The way that the RLE compression works is it takes a common pattern and compresses it for you. There are many ways to implement and interpret the compression method but I’ll explain to you my implementation. So say that you have 10 blocks with the ID 5 in a straight line in a row. Instead of formatting those 10 blocks as “5 5 5 5 5 5 5 5 5 5”, where each number is the ID of the block, it instead formats as “5-10” where the first number is the ID and the second number is the amount of blocks in a row. So if you have a line that is “5 5 5 3 3 4 1 1 1 1 1 1” it would instead be saved as “5-3 3-2 4-1 1-6”. This works very well for chunks that are large.
So my implementation goes through and does that for each row and then each line in the saved file is a corresponding row in the chunk. Here is my code:
public static void saveChunk(String worldFileName, Chunk chunk) {
//.... I load the file and some other stuff up here. That's also why there is a try/catch
try {
String totalToken = Chunk.CHUNK_SIZE + " " + Chunk.CHUNK_SIZE + "\n"; //First line is the width and the height of the chunk
for (int y = 0; y < Chunk.CHUNK_SIZE; y++) { //Go through each row
BlockType lastType = null;
int sameCount = 0;
for (int x = 0; x < Chunk.CHUNK_SIZE; x++) { //Go through each column
BlockType type = chunk.getBlock(x, y); //Get the block type
if (type == null) //In case it is null which it is in newly generated chunks
type = BlockType.AIR;
if (lastType == null) //if it is the first instance because only the first run will be null
lastType = type;
if (type == lastType) { //We're still counting the same blocktype
sameCount++;
} else if (x != 0){ //We found a new blocktype. Save in format <id>-<count>
totalToken += lastType.getId() + "-" + sameCount + " "; //Add it to the row
sameCount = 1; //Restart the count
lastType = type; //Set the last type to our new type
}
}
if (sameCount != 0) { //If there are values not saved and still counting at the end of the row before going to the next...

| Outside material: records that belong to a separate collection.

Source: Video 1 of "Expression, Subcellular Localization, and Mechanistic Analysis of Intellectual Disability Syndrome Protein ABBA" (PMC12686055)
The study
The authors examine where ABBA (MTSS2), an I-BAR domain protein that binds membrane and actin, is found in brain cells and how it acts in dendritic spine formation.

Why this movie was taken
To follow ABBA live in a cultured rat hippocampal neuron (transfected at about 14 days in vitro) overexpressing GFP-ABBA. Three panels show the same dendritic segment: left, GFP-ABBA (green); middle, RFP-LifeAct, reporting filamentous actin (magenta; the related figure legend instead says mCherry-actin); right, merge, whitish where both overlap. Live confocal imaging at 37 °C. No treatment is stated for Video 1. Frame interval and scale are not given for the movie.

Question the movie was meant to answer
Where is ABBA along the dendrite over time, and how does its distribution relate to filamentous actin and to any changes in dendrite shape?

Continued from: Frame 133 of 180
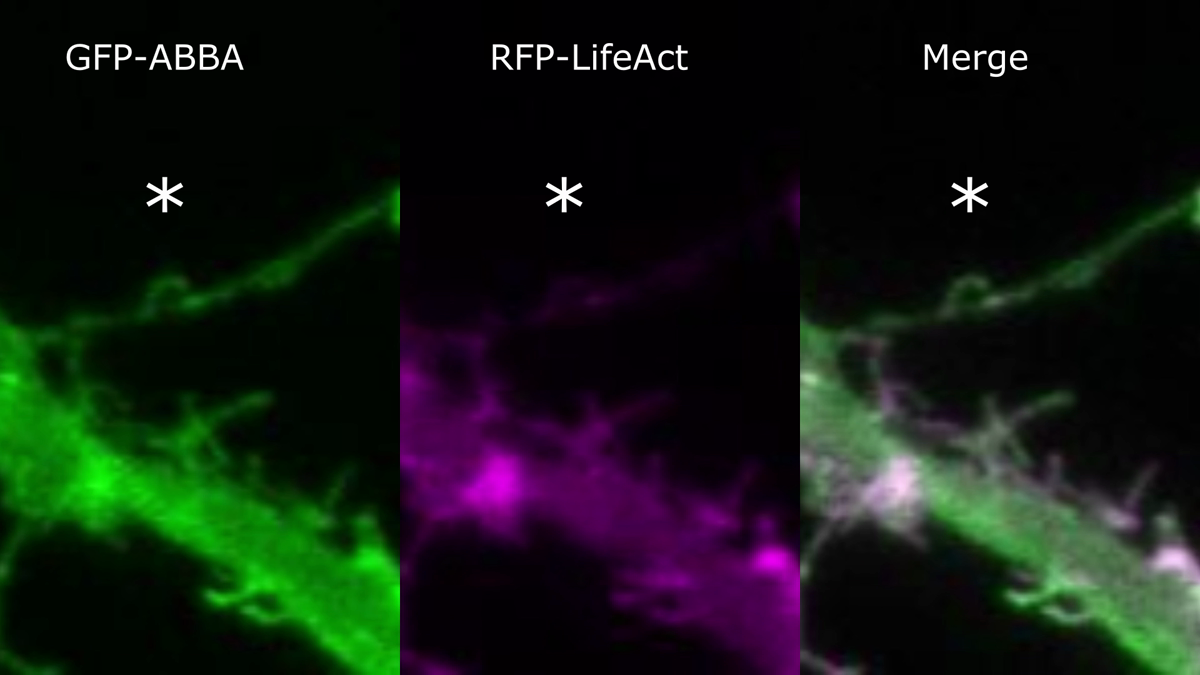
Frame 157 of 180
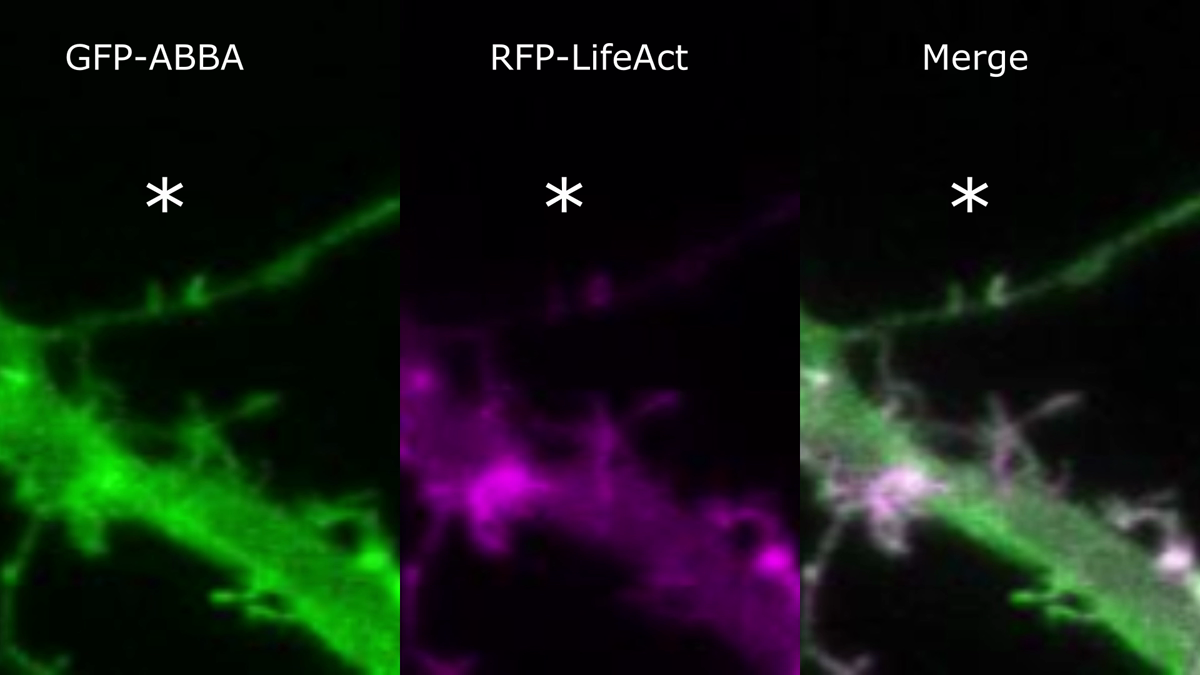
The slender neurite keeps rebuilding a pair of protrusions at the same site. The loop gains a hooked neighbour on its far side, the two become a tent-like arch with a bright spot at the far foot, and the arch then opens into two short upright processes. This repeats the pair-to-arch change of frame 126 in reverse, favouring slender processes that bend and touch over a veil. The far process has more of both ABBA and LifeAct, perhaps reflecting stronger local actin assembly.

On the dendrite, the upstream clump pushes out a blunt downward lobe containing both markers while its LifeAct core persists, as expected if the reservoir feeds new growth. The branched filopodium keeps its outer arm, raises an upright spike that later shortens, and ends with a LifeAct-rich stalk. Near the slender neurite, a small ring-shaped process beside the filopodium that reaches it becomes clear in both markers and then fades. Downstream, spikes give way to a loop beside the edge patch. The lower prongs keep LifeAct along their inner parts for most of this interval, and around frame 145 a LifeAct-rich, ABBA-poor spike points briefly away from the shaft at their base. LifeAct then largely leaves the prongs while ABBA remains, again separating ABBA retention from dense filaments.

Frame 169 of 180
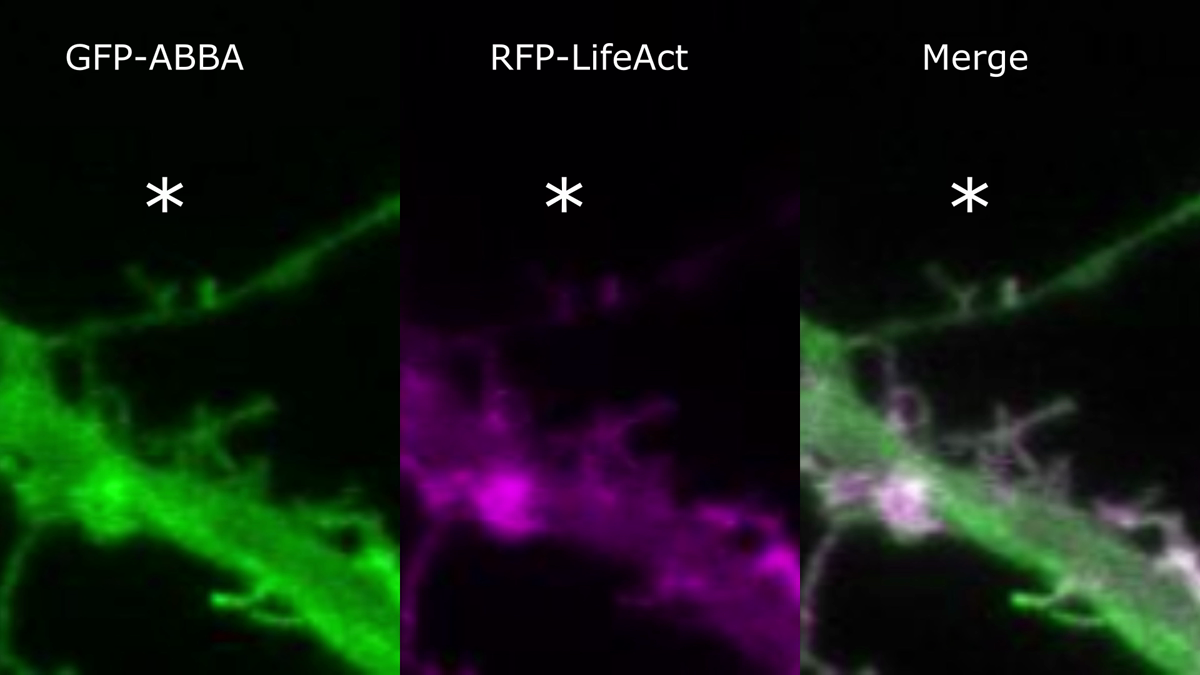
The slender neurite now grows a branched protrusion from its established site. The process nearer the dendrite junction first dims in both markers, then becomes a Y with a thin arm reaching away from the neurite, while the far process stays a short, bright stub. I suggested at frame 157 that the far process's brighter signal might mean stronger assembly, but the dimmer one branched, so marker amount does not predict growth here. The new arm carries ABBA and faint LifeAct, probably a few filaments in a very thin process.

On the dendrite, the upstream clump's lobe narrows and then rounds back into a compact mass around its LifeAct core, perhaps by retraction or contraction. Above it, the small ring-shaped process beside the filopodium near the neurite becomes clear again, now with ABBA along its whole outline and LifeAct strongest at its base. A lower prong extends as a kinked process with ABBA throughout and weaker LifeAct along it, then shortens to a hook with a bright ABBA tip that contains almost no LifeAct. The branched filopodium again keeps its outer arm while its base rearranges.

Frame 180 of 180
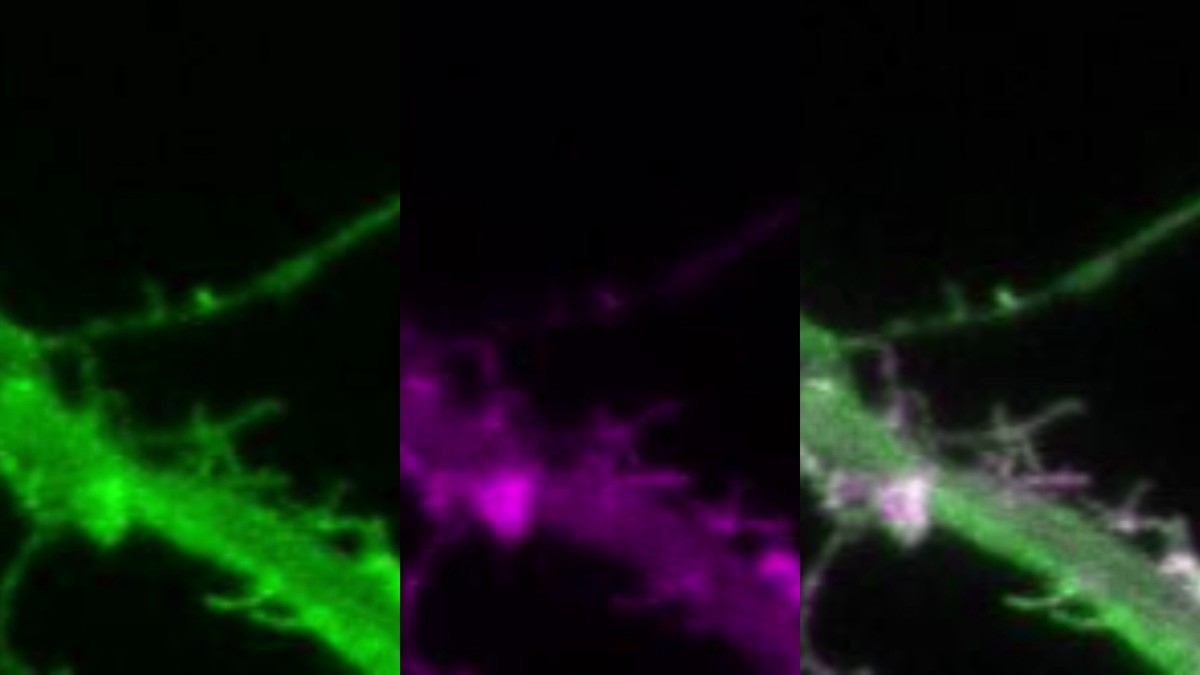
The slender neurite withdraws its newest growth but keeps the site where it formed. The Y-shaped process loses its long arm and leaves a short spike with faint ABBA and almost no LifeAct, while the neighbouring stub shrinks to a compact spot holding both markers. Filaments probably disassembled in the arms while a small pool stayed at the base, close to the state at frame 103 when the site first appeared, so no stable spine-like structure forms here.

On the dendrite, the upstream clump pushes its lobe down again as a tapered wedge of both markers, and the ring-shaped process above it shrinks to a short arc. The filopodium beside that arc still reaches the slender neurite, as it has since about frame 55, so it is one of the few protrusions that last. The branched filopodium keeps its outer arm and raises a short spike, while a LifeAct-rich, ABBA-poor bar appears beside its base. The lower prong's hook straightens into a thinner, dimmer process, with LifeAct weakest at its tip.

Over the movie, ABBA accompanies most protrusions without matching filament density. Separating curved-membrane binding from cytoplasmic volume would need a volume marker, and the sampling cannot show whether ABBA drives the remodelling.

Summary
The dendrite keeps a stable shaft while actin turnover, probably polymerisation, bundling and disassembly, continually reshapes its thin protrusions. At frame 1, LifeAct concentrates in filopodia and edge clumps, whereas ABBA fills the shaft and also enters the protrusions. By frame 25 the upper loop has opened into a branched filopodium, whose outer arm then persists to frame 180 while its base is repeatedly rebuilt. The upstream clump on the lower side pushes out a spike by frame 19, loosens around frame 61, is compact by 91, gains both markers through about 121, and later extends and withdraws a lobe around its lasting LifeAct core. Another filopodium reaches the slender neurite by frame 55 and stays to the end. That neurite gains a spot of both markers at frame 97, then forms paired processes and an arch (to 126), a loop (133), the pair again (157) and a Y-shaped branch (169). By frame 180 it has only a short spike and a compact spot. No protrusion visibly matures into a headed spine. A long curved process below the upstream clump enters view from frame 91 as the neuron drifts across the field, so it is not evidence of growth. The movie holds thirty distinct images, each shown for six frames; their true spacing is unknown.

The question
The movie answers this partly. ABBA is present throughout the shaft and in most protrusions, and it overlaps LifeAct best in edge clumps and many filopodia (frames 1, 61). The match is incomplete: lower prongs often hold ABBA with little LifeAct (91, 103, 157), though LifeAct refills them at times (127–151), while fine upper strands and a bar are LifeAct-rich and ABBA-poor (91, 180). ABBA follows shape changes, being present in new arms and at the slender neurite's site once these are visible (37, 97–169). The sampling cannot show which protein arrives first. In the companion movie with latrunculin B, LifeAct peaks drop by about a third and remodelling slows, yet ABBA-filled protrusions remain, so ABBA can stay in existing protrusions when filaments are reduced. Without a volume marker, membrane enrichment cannot be separated from soluble protein; without a cell lacking extra ABBA, its causal role remains untested.

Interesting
First, the slender neurite repeatedly builds and dismantles protrusions at one site (frames 97–180). A retained actin-nucleating or adhesive patch could specify it. I am confident of the recurrence, not the cause. Faster imaging with Arp2/3, formin and synaptic markers, plus Arp2/3 inhibition, would test this.

Second, neighbouring protrusions differ persistently in LifeAct-to-ABBA ratio: in every distinct image it is roughly 0.15–0.4 in the lower prongs, 0.5 in the shaft and 0.7–1.0 in the upper strands. They could differ in membrane lipids, filament type or thickness. I am confident of the difference but not its cause, since focus and marker brightness contribute. Ratio imaging against a cytosolic volume marker, with a membrane-binding ABBA mutant and a PI(4,5)P2 probe, would help.

Third, the upstream clump keeps a LifeAct core throughout, and that core's excess over the shaft rises by about half while its edges remodel. It may be a filament reservoir or a developing postsynaptic site. Its persistence is clear; its function is a guess. Photoactivatable actin would measure turnover and export into processes, and PSD-95 labelling would test for a synapse.

totalToken += lastType.getId() + "-" + sameCount + "\n"; //Add it to the row
} else {
totalToken += "\n"; //Add the new line and continue to the next row
}
}
handle.writeString(totalToken, false); //Write to file and dont append
} catch (IOException e) {
e.printStackTrace();
}
}
When loading it it is just the opposite
public static Chunk loadChunk(FileHandle handle, int x, int y) {
if (handle.exists()) {
Chunk chunk = new Chunk(x, y); //Create a new chunk
String[] rows = handle.readString().split("\n"); //Get all rows
String[] dimensions = rows[0].split(" "); //Get the dimensions from the first line
int width = Integer.parseInt(dimensions[0]); //get the width
int height = Integer.parseInt(dimensions[1]); //get the height
for (int i = 0; i < height; i++) { //Go through each row
String[] rowData = rows[i + 1].split(" "); //Get each column information. + 1 so that we skip the dimension row
int xOffset = 0; //The offset from the last data count. Keeps track of what column (x) to set the block to
for (int j = 0; j < rowData.length; j++) { //Go through each column entry
String[] data = rowData[j].split("-"); //Split the id and count
int id = Integer.parseInt(data[0]); //Get the ID
int count = Integer.parseInt(data[1]); //Get the count
for (int k = 0; k < count; k++) {
chunk.setBlock(BlockType.values()[id], xOffset + k, i); //Set the block
}
xOffset += count; //Add the column count
}
}
chunk.setGenerated(true);
return chunk;
}
return null; //Chunk file doesn't exist
}
Hopefully this helps out!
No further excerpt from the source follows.